Task requirements:
How many lines of the entries hold the string "seconds"? Reply with the number alone.
-------- The records
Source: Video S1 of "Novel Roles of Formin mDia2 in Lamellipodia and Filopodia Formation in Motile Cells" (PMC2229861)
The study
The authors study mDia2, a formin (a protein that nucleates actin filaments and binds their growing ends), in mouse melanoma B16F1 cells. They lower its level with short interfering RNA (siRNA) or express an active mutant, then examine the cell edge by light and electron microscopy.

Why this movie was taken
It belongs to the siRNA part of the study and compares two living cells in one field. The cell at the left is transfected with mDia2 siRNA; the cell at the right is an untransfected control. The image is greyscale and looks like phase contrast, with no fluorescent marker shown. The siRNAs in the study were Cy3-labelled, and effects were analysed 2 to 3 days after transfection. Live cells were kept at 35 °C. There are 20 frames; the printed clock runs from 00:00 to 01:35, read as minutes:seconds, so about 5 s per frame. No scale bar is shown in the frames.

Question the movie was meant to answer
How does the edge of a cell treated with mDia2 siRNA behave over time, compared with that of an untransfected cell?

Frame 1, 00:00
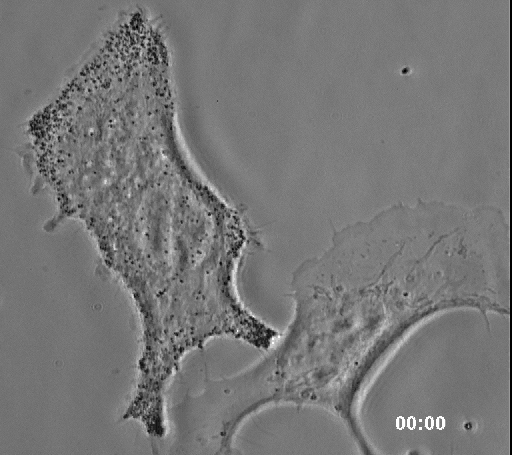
These two B16F1 melanoma cells move by polymerising actin against the plasma membrane. In such cells, a branched network built largely by the Arp2/3 complex normally pushes out a thin, sheet-like lamellipodium, while bundles of parallel filaments form filopodia. Adhesions and myosin contraction hold and reshape the rest of the edge. mDia2 can start unbranched filaments and stay on their growing barbed ends, so the experiment asks which of these protrusions depend on it.

At the outset, the untransfected cell has a broad, very thin, convex front with a slightly jagged margin and a few tiny spikes, typical of a spread lamellipodium and lamella. The siRNA-treated cell has no comparable sheet: its sides are straight or concave between pointed corners, and the bright phase halo along the concave sides suggests a thicker edge under tension. It is not bare, however, as short, fine spikes and a few small tabs project from its corners and flank; some may be retraction fibres rather than filopodia.

Dark granules, probably melanosomes, crowd its periphery and tips. Pigmentation varies among B16 cells, so I would not attribute this to the knockdown. One frame shows shape only; whether either edge is advancing, ruffling or withdrawing remains open.

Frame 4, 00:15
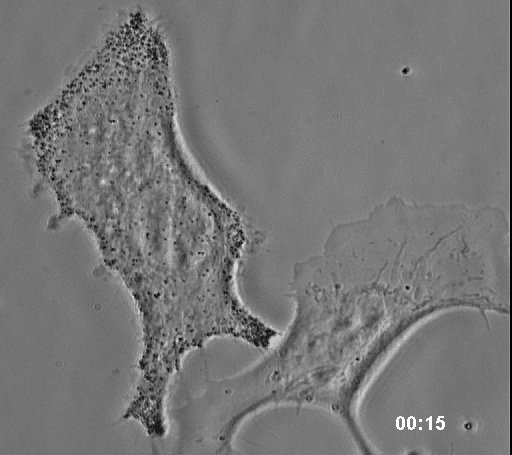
The untransfected cell is reworking its thin front within seconds. The sheet pushes out over a wide stretch, from the corner nearest the siRNA-treated cell, where a former slope becomes stepped lobes, up to the crest of the front. The crest advances fastest: two tiny peaks there give way to one broad, blunt peak by 00:15. A slender spike on the slope is overtaken until it is no longer distinct, and beyond the crest the margin holds or slips back slightly. This patchwork fits actin polymerisation locally outpacing rearward flow and membrane tension, though flow itself is not visible here.

The siRNA-treated cell keeps its corners and concave sides, so its overall shape is stable on this timescale, probably held by adhesions and contractile tension. Its edge is still active on a small scale: a stalked tab on one flank rounds up and darkens, a long pale flap near the pointed corner narrows, and the spiky tuft on the opposite corner becomes lobed. These could be small ruffles or blebs; their shape changes argue against all of them being passive retraction fibres. So far, the difference is in broad, flat protrusion rather than in all edge motility.

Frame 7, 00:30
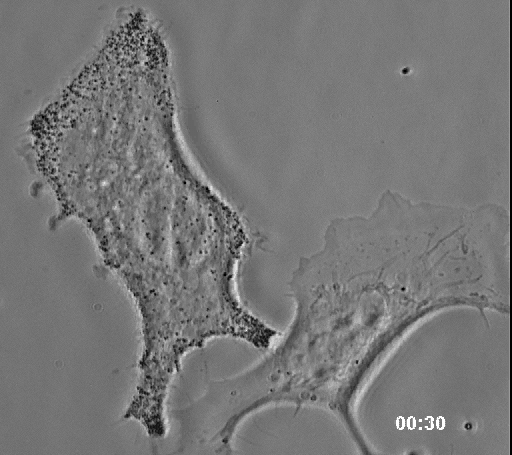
The untransfected cell keeps building its sheet, but not everywhere. The upper lobe facing the siRNA-treated cell moves further outward, and the blunt crest advances again and sharpens into a thin triangular point. The lowest lobe, next to the concave side, pushed out before 00:15 but now slips back and darkens into a small triangle, as expected if an edge that loses its grip folds upward. Protrusion at the lobe and crest has continued across two intervals, which fits sustained actin assembly, probably in an Arp2/3-type network. The point may contain bundled filaments, but phase contrast cannot show that. Behind the front, dark threadlike structures, probably mitochondria, bend and rearrange.

The siRNA-treated cell spends its edge activity without gaining ground. A tab on its flank condenses into a darker, rounder knob by about 00:25, as expected if a small flap thickens or folds upward, while the tuft on the opposite corner changes from lobed to thin and spiky. This reversibility favours small ruffles, though blebs remain possible. Its granules still shuffle over short distances, so intracellular movement persists while the outline stays fixed.

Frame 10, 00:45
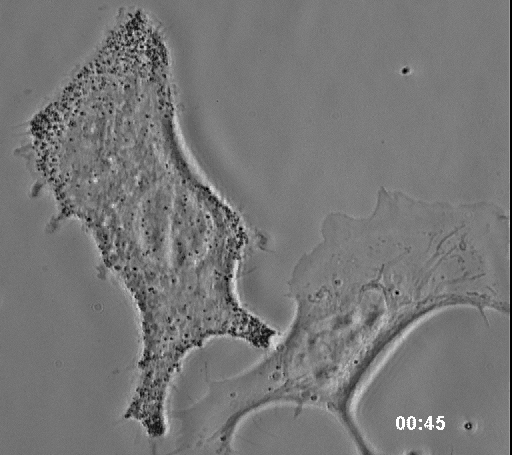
The untransfected cell is filling in gaps along its advancing sheet. On the side facing its neighbour, the notches between lobes have moved forward and the small pointed projection there has been absorbed, leaving a smoother, rounded margin. The tall point narrows and shifts sideways along the edge; in other cells, actin bundles drift sideways like this in step with retrograde flow [PMC7296148]. At the far end of the front, a dark band appears just behind the margin from about 00:35, probably a small upward fold, so this front also ruffles. Behind it, threadlike organelles curl and regroup.

The siRNA-treated cell again gains no ground, but it puts out a new spike. A fine, straight filament appears on its concave side at about 00:40 and swings within 5 s toward the neighbouring tuft. The edge there did not withdraw, so this is not a newly drawn retraction fibre; a small filopodium fits better, although a fibre swinging into focus is possible. Of its flank projections, the uppermost narrows, the middle one broadens and pales, and the tuft on the opposite corner thickens again. Membrane activity survives without building a lasting sheet.

Two oval outlines lie side by side in this cell: either two nuclei or one folded nucleus. mDia2 loss impairs cytokinesis in fibroblasts and erythroblasts [PMC10756686], but one cell cannot establish that here.

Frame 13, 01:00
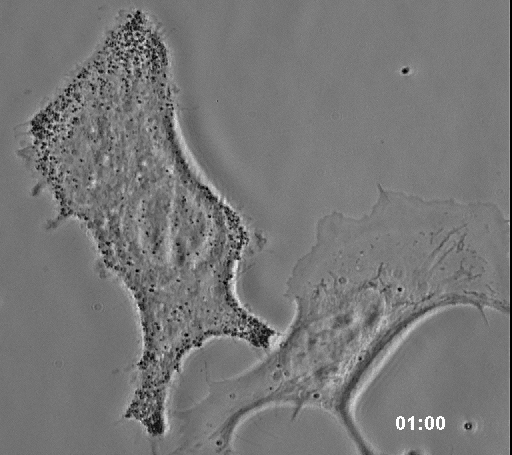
The untransfected cell now extends its sheet unevenly. The lower margin facing its neighbour moves outward again, and the margin on both sides of the tall point rises while the point's tip barely moves. The sheet has therefore caught up with the triangle's flanks, leaving a narrow spike. This fits assembly of a probably branched network around a stiffer, perhaps bundled core; in mouse melanoma cells, a convergent elongation model derives filopodial bundles from the lamellipodial network [PMC7296148], but phase contrast cannot show whether that happened here. The upper lobe, by contrast, stalls: it slips back slightly at about 00:50 as a small dark peak forms on it, and has only recovered its position by 01:00, when that peak is blunted.

The same cell is losing ground elsewhere. Its thin margin bordering the gap beneath the siRNA-treated cell has receded slowly and steadily since 00:00, so the rounded notch there has enlarged. Protrusion on one side is thus paired with slow withdrawal on another, probably as adhesions release under tension.

The siRNA-treated cell keeps the same corners and concave sides. Its upper flank tab thins, the opposite tuft condenses and loosens, and the fine filament on the concave side stays tilted toward the tuft. None of these changes draws the main edge in or out, so adhesion and tension probably hold it in place.

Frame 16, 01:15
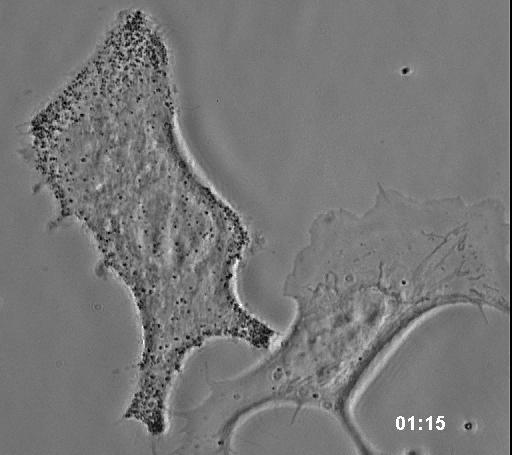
The untransfected cell is still gaining ground, though unevenly. Its margin facing the siRNA-treated cell moves outward again, while much of the margin on the far side of the tall spike roughly holds. The front becomes more scalloped, with a low bulge beside the spike and a new small peak further along, so protrusion is probably set locally by the balance of actin assembly, retrograde flow and membrane tension. The spike's tip again hardly moves. A dark spot near the tip of the advancing lobe could be a small upward fold or a vesicle; phase contrast cannot decide.

The siRNA-treated cell continues to turn over small projections around a fixed outline. One flank tab shrinks while a knob further along the same flank becomes rounder and darker, and the opposite tuft thins to fine threads. Because neighbouring projections grow and shrink independently, local membrane and cortical activity is a better explanation than a cell-wide contraction. Its granules keep shuffling, but none of this activity spreads sideways into a sheet.

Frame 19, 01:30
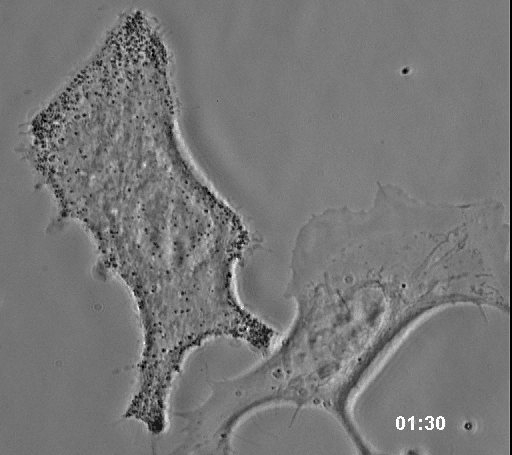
The untransfected cell now converts actin assembly into spread area faster than before. Its margin facing the siRNA-treated cell moves outward about twice as far as it did in most earlier intervals, and becomes smoother as the stepped lobes merge. The sheet also rises beside the tall spike until it nearly reaches the tip, which still hardly moves, so the spike is being absorbed by the sheet rather than elongating. Further along, the small peak collapses and gives back all the ground that stretch had gained since 01:00, leaving a short dark line at the edge, possibly a fold where rearward flow or tension outpaces assembly.

The dark spot near the lobe tip lengthens parallel to the margin, falls behind the advancing edge and fades. That is how a small ruffle folding back onto the sheet should behave, and it makes a vesicle less likely.

The siRNA-treated cell regrows a flank tab that had shrunk: it broadens into a paler, rounded flap, while a smaller neighbour remains reduced. The cell can therefore still start small protrusions, but they do not merge into an advancing front. With one cell per condition, linking this deficit to mDia2 needs the wider dataset.

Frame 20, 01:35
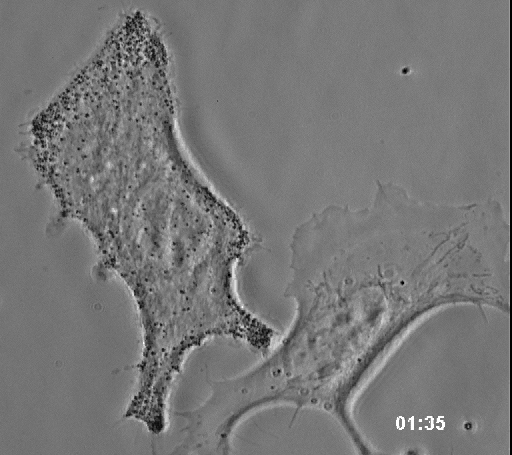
The untransfected cell is still pushing its sheet forward in the last interval. The middle of the stretch facing the siRNA-treated cell bulges outward and the crest edges forward, but the lowest corner, beside the concave side, slips back slightly. This stretch is scalloped again, so the smoothing at 01:30 was temporary, as expected if actin assembly differs between neighbouring stretches. The tall spike holds its position, and the dark line further along tilts but persists, consistent with a small fold.

The siRNA-treated cell keeps its corners and concave sides. Its regrown flank tab persists as a pale flap and the neighbouring knob stays rounded, while its granules shuffle.

Over 95 s, the untransfected cell gains area through a broad sheet while its margin bordering the gap between the cells slowly recedes, by roughly a quarter to a third as much. The siRNA-treated cell turns over small projections, and its main outline moves less than a tenth as far as the other cell's front. Losing mDia2 could limit the starting or elongation of filaments that sustain a sheet, but that is a guess: strong adhesion, high tension or ordinary cell-to-cell variation could also explain this pair.

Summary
Melanoma cells spread when actin polymerisation at the membrane outpaces retrograde flow and membrane tension, while adhesion and contractility hold the rest of the outline. The untransfected cell starts at 00:00 with a broad, thin sheet. Its crest advances fastest until about 00:30, then the stretch facing its neighbour takes over and moves about twice as fast after 01:00 as before. Individual lobes stall, slip back or fold: the lowest lobe retreats from 00:15 to 00:30, the upper lobe pauses around 00:50, and a far stretch gives back its gain by 01:30. Meanwhile the margin bordering the gap between the cells slowly recedes, so protrusion is local. A point sharpens by 00:30 and becomes a narrow spike by 01:00; the sheet then rises beside it until about 01:30.

The mDia2 siRNA-treated cell keeps its corners and concave sides throughout. Its flank tabs round up (00:15 to 00:25), thin (01:00) and partly regrow (01:30), while the opposite tuft thickens and thins. A fine filament appears on a concave side at 00:40, swings and is gone by 01:05. Membrane activity and granule movement therefore persist without a sustained sheet. Branched actin assembly probably drives the control's sheet, but phase contrast shows neither filaments nor flow.

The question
The siRNA-treated cell's edge is stable overall but active in small patches: tabs, knobs and fine spikes come and go without net advance or collapse. The untransfected cell advances a broad sheet on one side, more than ten times further than the treated cell's outline shifts. Comparing 00:00 with 01:35 shows the net difference; 00:30, 00:50 and 01:30 show the turnover.

The movie describes these two edges clearly but answers the general question only partly. A second siRNA-treated cell from the study (Video S2) has a wide, flat margin that barely advances in 4 min, so a flat edge can exist after treatment and the shared feature is lack of advance. Both fit mDia2 supporting lamellipodial protrusion, but this movie has one cell per condition, no visible measure of knockdown, and only 95 s. Other work in B16-F1 cells finds mDia2 only occasionally at lamellipodium tips and shows that the formins FMNL2 and FMNL3 promote protrusion [PMC5364437], so a direct role there is not settled. Fine spikes persist and at least one appears, so this movie does not show that filopodia are lost; some may be retraction fibres.

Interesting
1. The siRNA-treated cell contains two adjoining oval outlines. They could be two nuclei after failed cytokinesis, or one folded nucleus. Confidence is low. DNA and lamin staining, with binucleation counts in control-siRNA, knockdown and siRNA-resistant rescue cells, would test this.

2. Some flank projections in the siRNA-treated cell round up into knobs, most clearly at 00:30 and 01:35. They may be folded ruffles, or blebs from a weakened cortex. Their turnover is clear, but their identity is uncertain. Imaging membrane and F-actin together would distinguish actin-filled ruffles from initially actin-poor blebs; blebbistatin should reduce blebs.

3. The untransfected cell's spike tip barely moves after 01:00 while the sheet rises beside it. A bundle whose tip growth balances retrograde flow, or one that is adherent, could do this. The geometry is fairly clear; the mechanism is a guess. Labelled actin, fascin and mDia2, with speckle tracking of flow and an adhesion marker, would separate these possibilities.
----------------
Task result:
2